問題描述
所以我目前正在使用 SAX 嘗試從我正在處理的許多 xml 文檔中提取一些信息.到目前為止,提取屬性值真的很容易.但是,我不知道如何從文本節點中提取實際值.
So I am currently using SAX to try and extract some information from a a number of xml documents I am working from. Thus far, it is really easy to extract the attribute values. However, I have no clue how to go about extracting actual values from a text node.
例如,在給定的 XML 文檔中:
For example, in the given XML document:
<w:rStyle w:val="Highlight" />
</w:rPr>
</w:pPr>
- <w:r>
<w:t>Text to Extract</w:t>
</w:r>
</w:p>
- <w:p w:rsidR="00B41602" w:rsidRDefault="00B41602" w:rsidP="007C3A42">
- <w:pPr>
<w:pStyle w:val="Copy" />
通過從 val 獲取值,我可以毫無問題地提取突出顯示".但我不知道如何進入該文本節點并退出要提取的文本".
I can extract "Highlight" no problem by getting the value from val. But I have no idea how to get into that text node and get out "Text to Extract".
這是我迄今為止提取屬性值的 Java 代碼...
private static final class SaxHandler extends DefaultHandler
{
// invoked when document-parsing is started:
public void startDocument() throws SAXException
{
System.out.println("Document processing starting:");
}
// notifies about finish of parsing:
public void endDocument() throws SAXException
{
System.out.println("Document processing finished.
");
}
// we enter to element 'qName':
public void startElement(String uri, String localName,
String qName, Attributes attrs) throws SAXException
{
if(qName.equalsIgnoreCase("Relationships"))
{
// do nothing
}
else if(qName.equalsIgnoreCase("Relationship"))
{
// goes into the element and if the attribute is equal to "Target"...
String val = attrs.getValue("Target");
// ...and the value is not null
if(val != null)
{
// ...and if the value contains "image" in it...

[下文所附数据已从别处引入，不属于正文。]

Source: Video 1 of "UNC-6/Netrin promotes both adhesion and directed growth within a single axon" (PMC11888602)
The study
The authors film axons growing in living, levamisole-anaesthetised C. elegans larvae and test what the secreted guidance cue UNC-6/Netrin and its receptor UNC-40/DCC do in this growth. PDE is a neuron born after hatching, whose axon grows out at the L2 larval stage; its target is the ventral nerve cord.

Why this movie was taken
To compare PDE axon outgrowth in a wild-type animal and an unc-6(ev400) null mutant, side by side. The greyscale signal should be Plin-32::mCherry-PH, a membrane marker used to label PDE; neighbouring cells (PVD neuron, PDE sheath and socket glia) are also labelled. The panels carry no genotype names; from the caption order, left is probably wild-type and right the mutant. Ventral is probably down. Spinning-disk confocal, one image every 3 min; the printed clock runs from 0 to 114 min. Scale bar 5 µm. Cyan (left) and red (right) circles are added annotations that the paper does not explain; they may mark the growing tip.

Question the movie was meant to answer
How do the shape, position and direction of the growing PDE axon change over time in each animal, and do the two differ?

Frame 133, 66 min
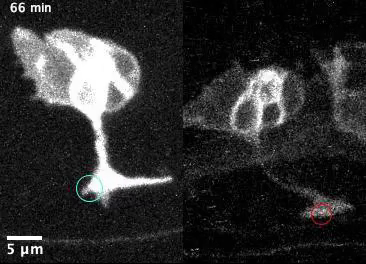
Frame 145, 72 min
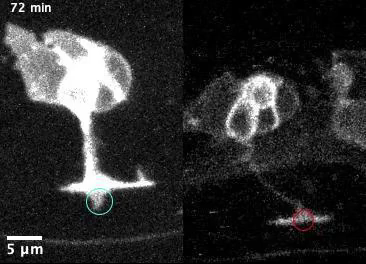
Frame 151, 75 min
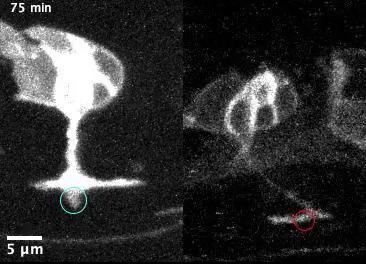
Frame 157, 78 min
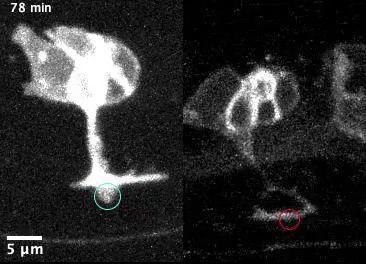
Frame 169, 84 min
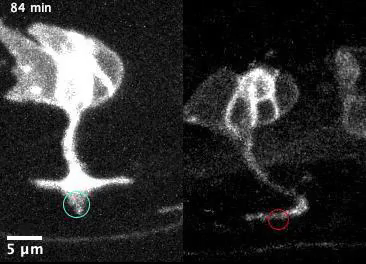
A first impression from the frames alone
A possible second stopping line about 4-5 µm from the cord, which the wild-type lobe pauses at and passes but the mutant does not. Seen: the wild-type growth cone first stops about 8 µm from the cord process. Its new ventral lobe then holds 4.5-5 µm from the cord from 66 to 78 min before a narrow finger goes on. By 105-114 min the broad sheet still ends roughly 4 µm short while only the finger continues. When drift brings it into view (for example 75, 84, 96 and 105 min), a faint longitudinal line lies about 4 µm dorsal to the wild-type cord process. The mutant bar stays 4-5 µm from its cord process, along a faint longitudinal line. Inference: ventral growth may face two barriers, perhaps the lateral muscle edge and then a sublateral process or mid-muscle structure. The mutant would then fail at the second, not at the first where the wild type stalls. This would change the reading from a general loss of ventral growth to a failure at one particular crossing.

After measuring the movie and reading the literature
No clear second barrier for the growing axon
In the one wild-type worm filmed here the axon slows briefly on its way to the ventral nerve cord, but the faint line proposed as a second barrier does not match that pause, and the mutant's stopping place is most simply the one intermediate target the paper already describes.

The decisive tests could not be run: many animals per genotype, roll-corrected stacks and tissue markers. What follows rests on one wild-type and one unc-6 animal, plus the figures.

A PDE axon growing to the ventral nerve cord stops first at the sublateral region, spreads sideways, then sends a branch on. The first reader proposed a second stopping line 4-5 µm from the cord, which wild-type passes and the mutant does not.

The slow phase is real in this animal. The lobe tip moves from 4.7 to 3.9 µm from the cord between 66 and 81 min, then covers about 2.4 µm in the next 9 min; the authors' circles agree. An earlier probe reached 4.6 µm and withdrew. The later sheet edge is not fixed, reading 4.4 to 2.4 µm.

The proposed landmark does not fit. The wild-type line lies 2.3-2.8 µm from the curving cord, not 4 µm, and its visible end is about 13 µm from the axon. In the mutant, a faint line crosses the field before the axon arrives and the first bar forms on it; the second bar is at 4.7 µm, with a weak line at 2.6-3.0 µm. So the bar sits on the line in 1 of 2 episodes.

Raw distances should not align the panels. On first approach the mutant passes from 10.0 to 5.3 µm in 6 min. Against me, it later lingers at 5.5 and at 8-9 µm, though while retracting and re-growing. A second wild-type animal, in Fig. 2A, makes its only bar about 4 µm from the cord, and the paper plots the interval as about 5 µm. Scale is also in doubt: the wild-type cell cluster is 19 µm wide by the movie's bar but about 14 µm by that of Fig. 1B (by eye).

In the one other movie that tests a line, a madd-2 animal, the growth cone crosses it without a long stop. Figs 2A, 3A and 4A show similar unlabelled lines. I infer other labelled processes; their identity is untested.

The paper already reports the pause, the target and the mutant's failure beyond it, and its example branch advances with small halts. The simplest reading is one known target at a variable projected distance, then irregular growth. A weak role for secondary tracts is not excluded. Fig. 2 supplement 1 was not opened.

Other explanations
1. Two anatomical barriers, with the mutant failing at the second (the reader's view; about 7%). For: one slow phase and similar raw numbers. Against: the wild-type line is at 2.3-2.8 µm and ends 13 µm from the axon; no mutant stop near 8 µm on first approach; the line is crossed without a long stop in the 1 movie that tests it (a madd-2 animal).

2. Extra labelled tracts are minor contact points that slow tips briefly (about 15%). For: the mutant bar forms on a line at 12-30 min; in Fig. 4A a wild-type branch ends near an intermediate line at 78 min. Against: the second mutant bar sits about 1.7-2 µm dorsal to the line; the madd-2 cones in Fig. 4A stop well dorsal to theirs.

3. Body roll or unequal magnification alone makes the 8 versus 4-5 µm difference. Compatible with the best explanation; supported by the scale-bar mismatch, untested without z-stacks.

4. The pause is only threshold or drift (about 3%). Lobe segmentation and the authors' circles agree, which speaks against it.

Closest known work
PMC11888602 (source, opened): same pause, same intermediate target, same unc-6 failure; it describes one target, not two. PMC11760026 (opened by passages): says VD growth cones interact with dorsal muscles to pass the strong muscle-hypodermis-cuticle adhesion; same kind of barrier, but dorsal growth of other neurons. Knobel et al. 1999 (not opened; as described in the source text): dorsally growing cones stall at longitudinal tracts and muscle borders. PMC11864753 (Insight, not opened beyond the search opening). Left as new: nothing established, only an unexplained slow phase in one animal.

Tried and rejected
Sheet-edge measure in a check (captured cord and scale bar; redone). Treating the wild-type edge line as an advancing axon tip: its end keeps a nearly constant distance from the shaft. Line readings before about 72 min in a check are noise and were not used. Looking by eye for a second plateau in other movies: low power, no wild-type among them. Magnification check of the mutant panel against Fig. 2A: inconclusive.

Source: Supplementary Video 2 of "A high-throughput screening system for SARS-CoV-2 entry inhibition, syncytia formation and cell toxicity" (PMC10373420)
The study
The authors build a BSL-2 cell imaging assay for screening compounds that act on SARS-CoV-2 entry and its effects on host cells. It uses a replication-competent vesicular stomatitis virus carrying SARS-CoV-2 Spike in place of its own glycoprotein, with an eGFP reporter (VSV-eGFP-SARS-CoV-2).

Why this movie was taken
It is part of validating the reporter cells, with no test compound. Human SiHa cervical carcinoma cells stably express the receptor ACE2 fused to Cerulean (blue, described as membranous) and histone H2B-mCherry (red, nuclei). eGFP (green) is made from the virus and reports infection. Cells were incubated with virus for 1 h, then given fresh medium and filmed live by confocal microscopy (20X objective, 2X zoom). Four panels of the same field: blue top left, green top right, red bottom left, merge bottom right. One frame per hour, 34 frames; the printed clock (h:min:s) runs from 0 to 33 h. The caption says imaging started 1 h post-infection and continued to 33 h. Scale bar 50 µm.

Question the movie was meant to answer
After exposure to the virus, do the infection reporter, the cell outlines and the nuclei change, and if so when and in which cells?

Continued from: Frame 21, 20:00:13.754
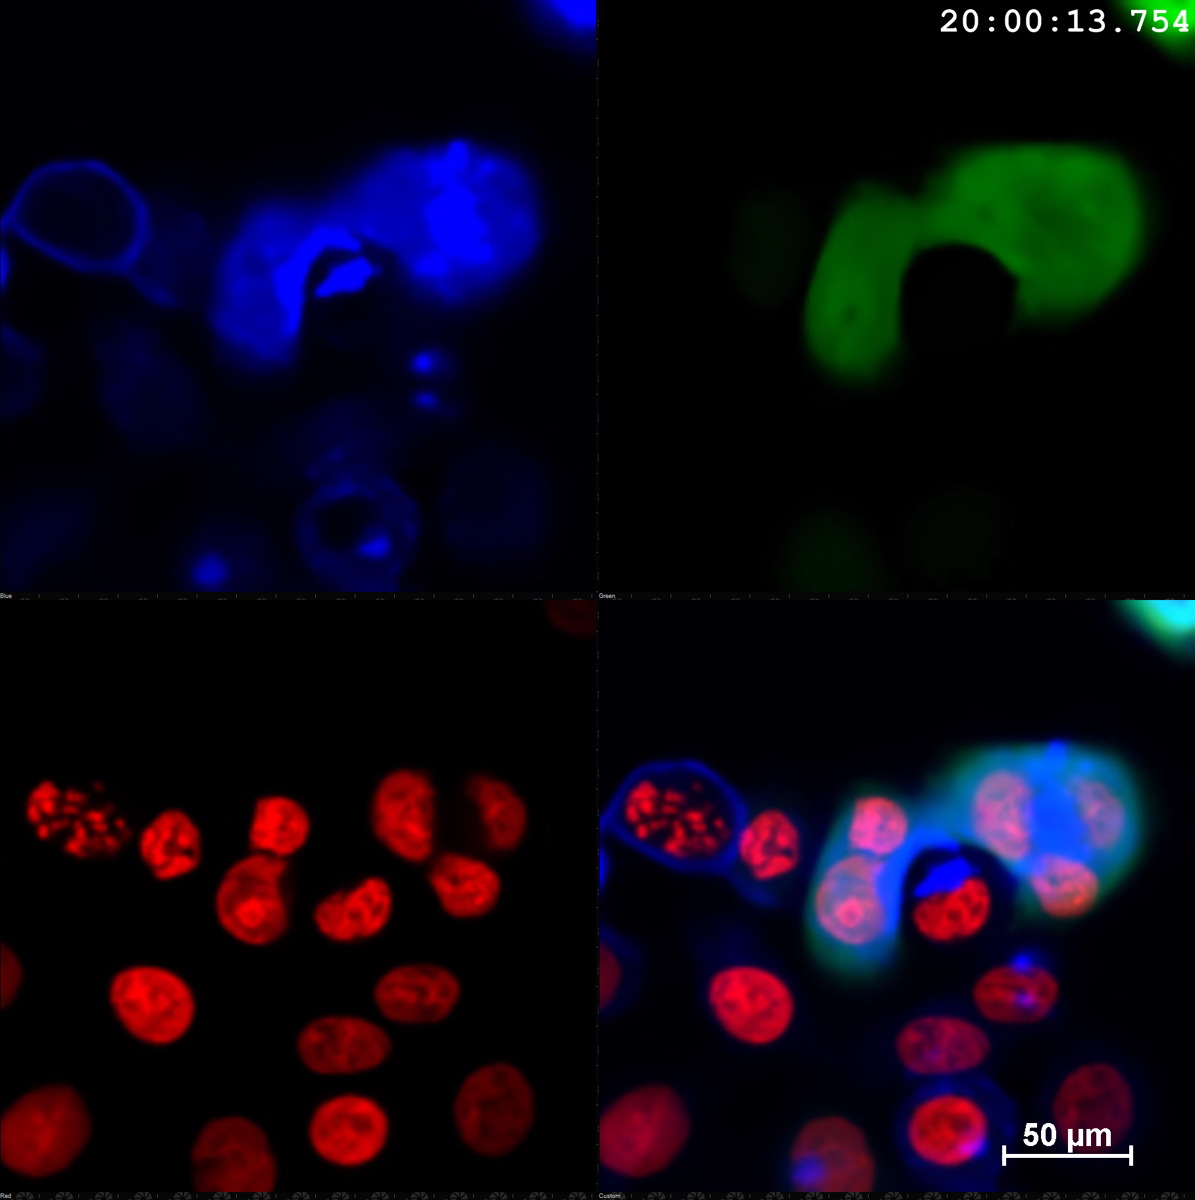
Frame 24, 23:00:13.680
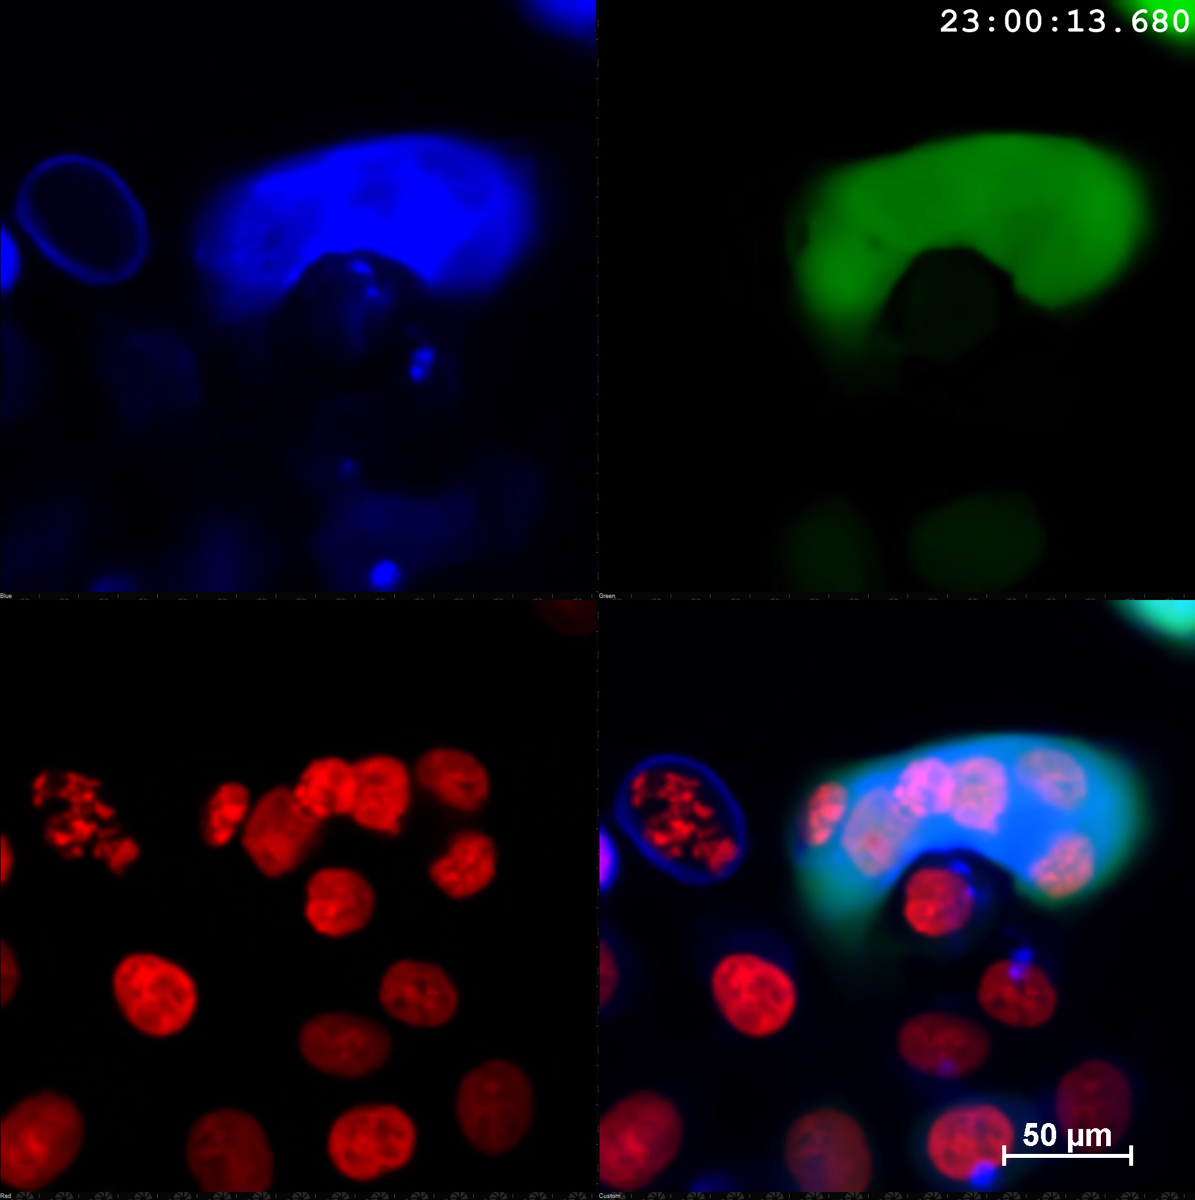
The syncytium takes in a third partner and pulls its parts into one compact body with six visible nuclei. The cell toward the stalled mitosis brightens from 20 to 22 h, still mostly behind a dark boundary. By 23 h its nucleus lies narrowed inside continuous eGFP-filled cytoplasm. The nuclei draw closer and two press together, but none visibly merge. Microtubule motors and cortical tension probably drive this gathering. The dense ACE2 pool persists and spreads between the nuclei as the body compacts, rather than dispersing. eGFP is equally bright inside and outside the pool, so it is real ACE2, although bleed-through probably adds to the weaker haze over the nuclei.

The sister daughter no longer counts as eGFP-dark. Faint reporter appears inside its outline from about 21–22 h, its packed ACE2 breaks into small spots, and its nucleus rounds up again. ACE2 internalisation may have delayed fusion, but evidently did not prevent infection.

Away from the cluster, the second lower-edge cell loses its ACE2 ring as eGFP rises, keeping one bright spot. The stalled cell, now separated from the syncytium by a gap, retains its rim and condensed chromosomes.

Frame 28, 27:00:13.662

if (val.contains("image"))
{
// ...then get the id value
String id = attrs.getValue("Id");
// ...and use the substring method to isolate and print out only the image & number
int begIndex = val.lastIndexOf("/");
int endIndex = val.lastIndexOf(".");
System.out.println("Id: " + id + " & Target: " + val.substring(begIndex+1, endIndex));
}
}
}
else
{
throw new IllegalArgumentException("Element '" +
qName + "' is not allowed here");
}
}
// we leave element 'qName' without any actions:
public void endElement(String uri, String localName, String qName) throws SAXException
{
// do nothing;
}
}
但我不知道從哪里開始進入該文本節點并提取其中的值.有人有什么想法嗎?
But I have no clue where to start to get into that text node and pull out the values inside. Anyone have some ideas?
推薦答案
下面是一些偽代碼:
private boolean insideElementContainingTextNode;
private StringBuilder textBuilder;
public void startElement(String uri, String localName, String qName, Attributes attrs) {
if ("w:t".equals(qName)) { // or is it localName?
insideElementContainingTextNode = true;
textBuilder = new StringBuilder();
}
}
public void characters(char[] ch, int start, int length) {
if (insideElementContainingTextNode) {
textBuilder.append(ch, start, length);
}
}
public void endElement(String uri, String localName, String qName) {
if ("w:t".equals(qName)) { // or is it localName?
insideElementContainingTextNode = false;
String theCompleteText = this.textBuilder.toString();
this.textBuilder = null;
}
}
這篇關于在 JAVA 中使用 SAX 解析器從 XML 文件中提取文本節點的文章就介紹到這了,希望我們推薦的答案對大家有所幫助,也希望大家多多支持html5模板網!